Conto integrante do livro "A Versão da Madrasta" |
Toda sua crença na humanidade e no poder infinito da sua mente caem por terra, quando sua sexta cama inflável fura. Principalmente se é inverno e você acorda com o gelo polar do chão subindo por suas costas toda noite, quando ela desinfla.
Por que, como o furo é pequeno demais para achá-lo e tampá-lo, e grande demais para ir perdendo ar após a cama ser inflada, metade da noite ainda temos uma pseudo cama para chamar de nossa, a outra metade é se revirando no chão duro, buscando uma melhor posição.
Contar como fomos parar numa cama inflável digna de acampamentos de verão, é longa e meio tediosa, resta saber que a cama foi o último dos móveis a abandonar o navio. O primeiro foi a mesa, que quebrou no inicio da maior das crises, um pouco antes do desemprego do marido, talvez pressentindo os dias que viriam.
Como um motim, moveis e eletrodomésticos foram se quebrando um a um, sobrando apenas o básico para sobrevivência. E, a cama, que nos abandonou num estalar continuo, até não conseguir manter-se mais na sua função maior, que é a de permitir uma noite de sono tranquila.
Constatado que não haveria mais cama, surgiu a dúvida: o que fazer? Quando o dinheiro não dá para comprar cama nova, sequer um colchão de quinta, resta a opção, colchonetes ou cama inflável? O preço definiu a escolha e foi assim, que começou toda uma dinastia de camas infláveis em nossa casa.
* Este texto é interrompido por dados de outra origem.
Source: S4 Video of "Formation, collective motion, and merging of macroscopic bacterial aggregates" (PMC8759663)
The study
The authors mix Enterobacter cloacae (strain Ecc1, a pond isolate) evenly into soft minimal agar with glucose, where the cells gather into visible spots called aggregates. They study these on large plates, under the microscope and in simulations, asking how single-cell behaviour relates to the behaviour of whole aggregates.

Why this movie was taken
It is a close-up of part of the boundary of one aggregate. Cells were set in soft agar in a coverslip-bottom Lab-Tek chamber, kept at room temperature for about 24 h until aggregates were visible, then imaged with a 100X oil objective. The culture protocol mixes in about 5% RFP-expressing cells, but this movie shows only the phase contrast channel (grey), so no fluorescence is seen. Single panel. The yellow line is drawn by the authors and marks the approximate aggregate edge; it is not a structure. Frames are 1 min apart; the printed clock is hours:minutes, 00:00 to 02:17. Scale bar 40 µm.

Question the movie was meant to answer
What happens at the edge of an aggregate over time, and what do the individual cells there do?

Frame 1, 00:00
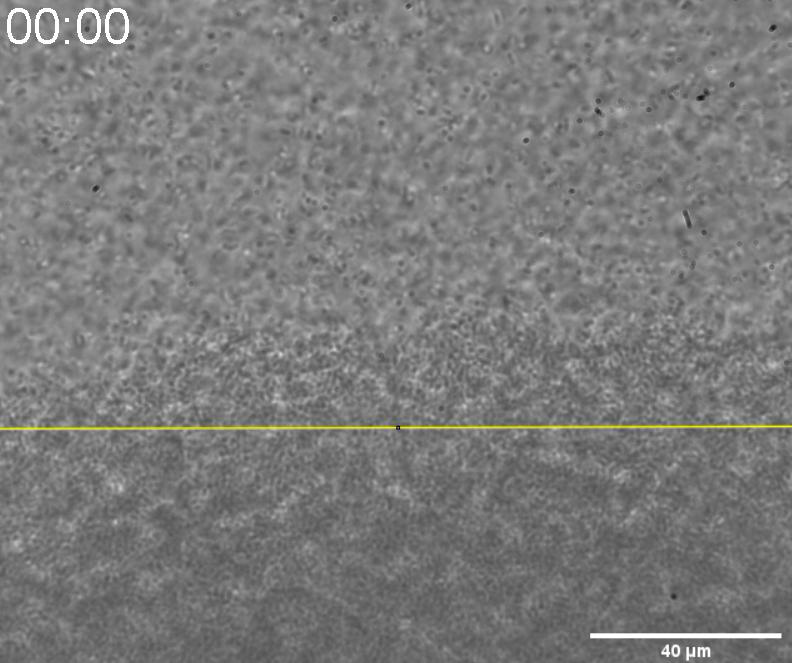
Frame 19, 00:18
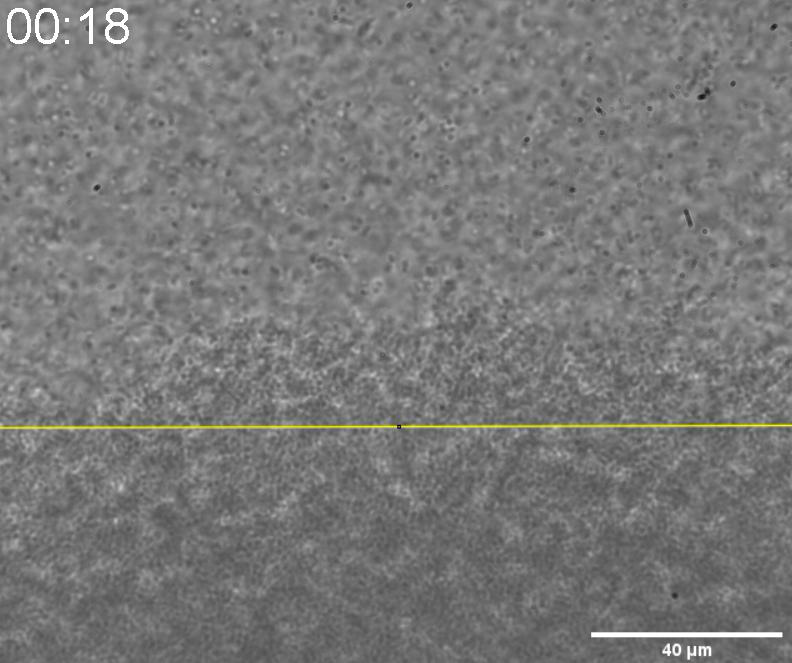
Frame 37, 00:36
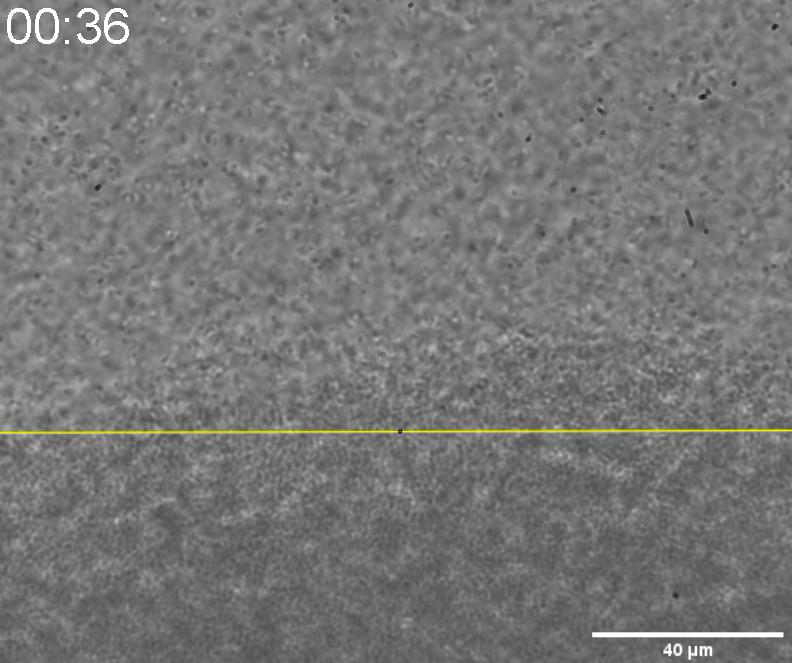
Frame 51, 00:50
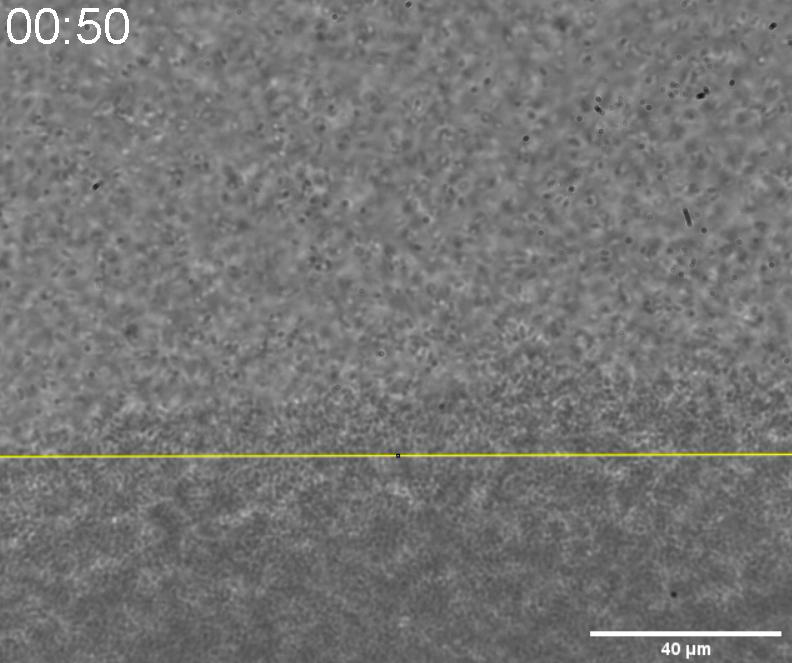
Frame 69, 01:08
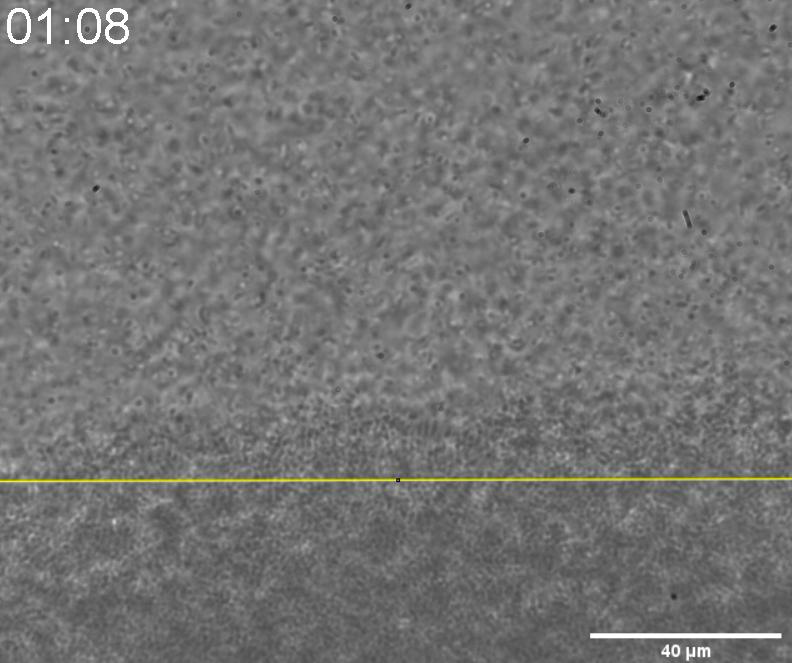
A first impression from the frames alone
The aggregate retreats by turning fixed cells into mobile ones at its rim, while the interior stays locked. The frames show the margin and the authors' line both receding about 22 µm. Interior cell-scale grain and coarse patches stay in place relative to stuck cells, and cells outside are rearranged every minute. A classical chemotactic cluster is usually pictured as a crowd of swimmers in dynamic exchange. Here the edge looks like a conversion front between an immobile and a mobile population. Inference: if the opposite rim gains fixed cells, the aggregate could move by treadmilling without any packed cell travelling. If not, it is simply dissolving from this side.

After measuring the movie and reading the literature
Bacterial cluster edge recedes by releasing fixed cells
At one receding cluster edge, packed bacteria that had been holding still gave way layer by layer to rearranging ones while the packed interior did not travel with the edge, which is what the authors themselves reported for this movie.

The first reader proposed that the aggregate retreats not by packed cells travelling but by fixed cells becoming mobile at the rim. For this one edge the pixels support the description; the source paper already states it.

First the limits. No movie opened shows both rims of one aggregate, so treadmilling and simple shrinkage cannot be told apart here. One frame per minute cannot show a cell resuming swimming. And the long-lived interior of S4 does not repeat in S3: deep in that aggregate 101 of 102 bright spots are refound after a minute but only 61 of 102 after ten. Focus change or real turnover could explain that.

In S4, packed grain correlates 0.93-0.94 from one minute to the next; outside, about 0.1-0.35. The step moves inward. Located without the authors' line, it travels about 23 µm in 137 min, matching the line's 22 µm, although the hand-placed line stands still for 33 min. In 308 non-overlapping tiles, 54 of 202 first classed fixed became mobile and none returned. With looser criteria returns appear (82:14, 129:57; single frames at one threshold, 600:529, mostly flicker), so net conversion is firm but strict one-wayness is not. Interior grain persists at 0.88-0.89 for an hour.

The reader's 'stuck cells' are specks on the optics, at the same positions in S3 and jittering with the scale bar. They cannot show that the specimen is still. The comparison of rim with interior grain, 23 against 0.5 µm, does not need them. The interior also decorrelates after about 80 min, simultaneously at all depths, as focus or stage drift would cause; 'locked' therefore holds for about 80 min.

S3, an advancing edge in a different field, shows the reverse conversion: fixed territory advances about 63 µm in 79 min, overlapping-tile events running 562 to 87, while packed spots do not advance. That is what treadmilling needs at the other side, without proving it for one aggregate.

The paper says that cells join and lose motility at the leading side (S3 Video), and regain motility and leave at the trailing edge (S4 Video); an appendix repeats that edge cells leave. Fig 4 plots the advancing case and still interior cells for 10 s. Related motile-immotile interfaces are known in irradiated Serratia swarms and oxygen-limited E. coli droplets.

A possible remainder, rim-limited release against the model's random 33-min revival, rests on one field and is weakened by S3. Overall: real and ordinary for this paper, with cause and self-revival untested.

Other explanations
1. Net dissolution or shrinkage from this side: not excluded in S4 (about 0.3); the test needs both rims of one aggregate, and no microscope movie opened has it.
2. Passive erosion of non-motile cells by neighbouring swimmers, as in UV-paralysed Serratia swarms (PMC6299137): about 0.25. For: a rim 16-17 µm wide. Against: there erosion takes about a minute, here 10 µm/h; no flow is resolvable at 1-min frames, so not decisive.
3. Oxygen or attractant threshold contour moving inward (like PMC12541401): compatible with the main reading; untested, about 0.5 as cause.
4. Random revival throughout the core (authors' model): no visible turnover in S4 for 60 min, but caged revived cells would look the same, and S3 spots do disappear over 10-14 min, which may be turnover or focus.
5. Stage drift: rejected for the rim, which moves relative to interior grain.
6. Focus drift: does not explain the step sweeping through y; accepted as likely for late interior decorrelation.
7. Video compression freezing the interior: disfavoured since outside grain in the same file refreshes each frame and the step moves; the raw file was not available.

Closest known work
Nearest: PMC8759663 (source, opened): same claim, same movie; only our quantification of the mobility step and grain persistence is left as additional, and it is not a new finding.
PMC6299137 (opened at passages): inward-eroding motile-immotile interface in a Serratia swarm; differs in UV-paralysed cells, swarm flows, and minutes rather than hours.
PMC12541401 (opened at passages): immotile core and motile shell in E. coli droplets set by oxygen, the core can shrink; differs in confinement and in having no migrating aggregate.
PMC6448878, PMC6098138, PMC6877613: search results only, not opened.

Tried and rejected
337:0 as an independent count: replaced, the tiles overlapped. Absolute one-way conversion: narrowed, returns appear when smoothing or the threshold gap is removed. Hour-long locked interior as general: narrowed, S3 does not show it; my earlier dismissal of the S3 decay as 'near the rim' was wrong, as it also occurs deeper than 60 px. Outward interior creep of about 0.5 µm: not biology on this evidence, the reference is optical specks. Interior turnover from the fall after 80 min: synchronous at all depths. Yellow line as measurement: hand-placed. Frames 34-35 of S3: a correlation spike and a small frame difference (0.90 against 2.2-2.5), a near-duplicate frame.

Dormir numa cama inflável é uma arte. Primeiro é preciso liberar todo o seu lado infantil - a sensação é quase a mesma de brincar de pula-pula.
Segundo: uma parceria com seu companheiro é fundamental, afinal, um outro brinquedo bastante similar a uma cama inflável é uma gangorra. Se um lado desce, o outro sobe e se o lado que descer foi mais abrupto, o lado que sobe pode acabar no chão, numa cena digna da maior das videos-cacetadas.
Terceiro, e não menos importante, mantenha crianças e/ou animais distantes da mesma, por que por mais que a propaganda mostre um trator passando por cima da cama e um prego sendo empurrado e ela lá, impávida e colossal - isto não é verdade, ela fura com um arrastar da sua unha mal-cortada do dedão do pé. Ou com uma vareta de plástico sendo espetada nela...
O melhor de dormir numa cama inflável é transar nela (nela, e não com ela, faz favor, uma cama inflável, não é uma boneca inflável!). Sério, se nunca experimentou e anda a fim de dar uma incrementada na sua vida sexual, experimente. Não importa a posição: papai e mamãe ou canguru perneta, a flexibilidade da cama te transforma numa ginasta, e o resultado final, hummm, só experimentando para saber. Se fosse da empresa de marketing do produto, nada de tratores ou pregos.
Na propaganda, mostraria um casal exercitando o KamaSutra - tenho certeza de que venderia muito mais, do que mostrar um casal lendo, enquanto flutuam numa piscina - pensando bem, a cama flutuando numa piscina, enquanto um casal manda ver, seria bem interessante também.
O pior dela, sem dúvida, é o acordar. E se ela furar e você acordar com os pulmões recebendo o ar gelado do chão, é pior ainda. E, acordar numa cama inflável furada, faz invariavelmente, você avaliar sua vida.
Na verdade, ao abrir os olhos, o primeiro pensamento é: - Putz, que merda andei fazendo da minha vida? - similar ao acordar após um porre-de-vinho-sangue-de-boi. Toda sua vida passa diante dos seus olhos, todas as suas escolhas erradas... A diferença é que se todos esses pensamentos surgiram oriundos de uma noite mal dormida numa cama inflável, você apenas respira fundo e levanta para encarar o dia. Se for fruto do vinho vagabundo, levantar e seguir em frente, é impossível, pelo menos nos próximos três dias.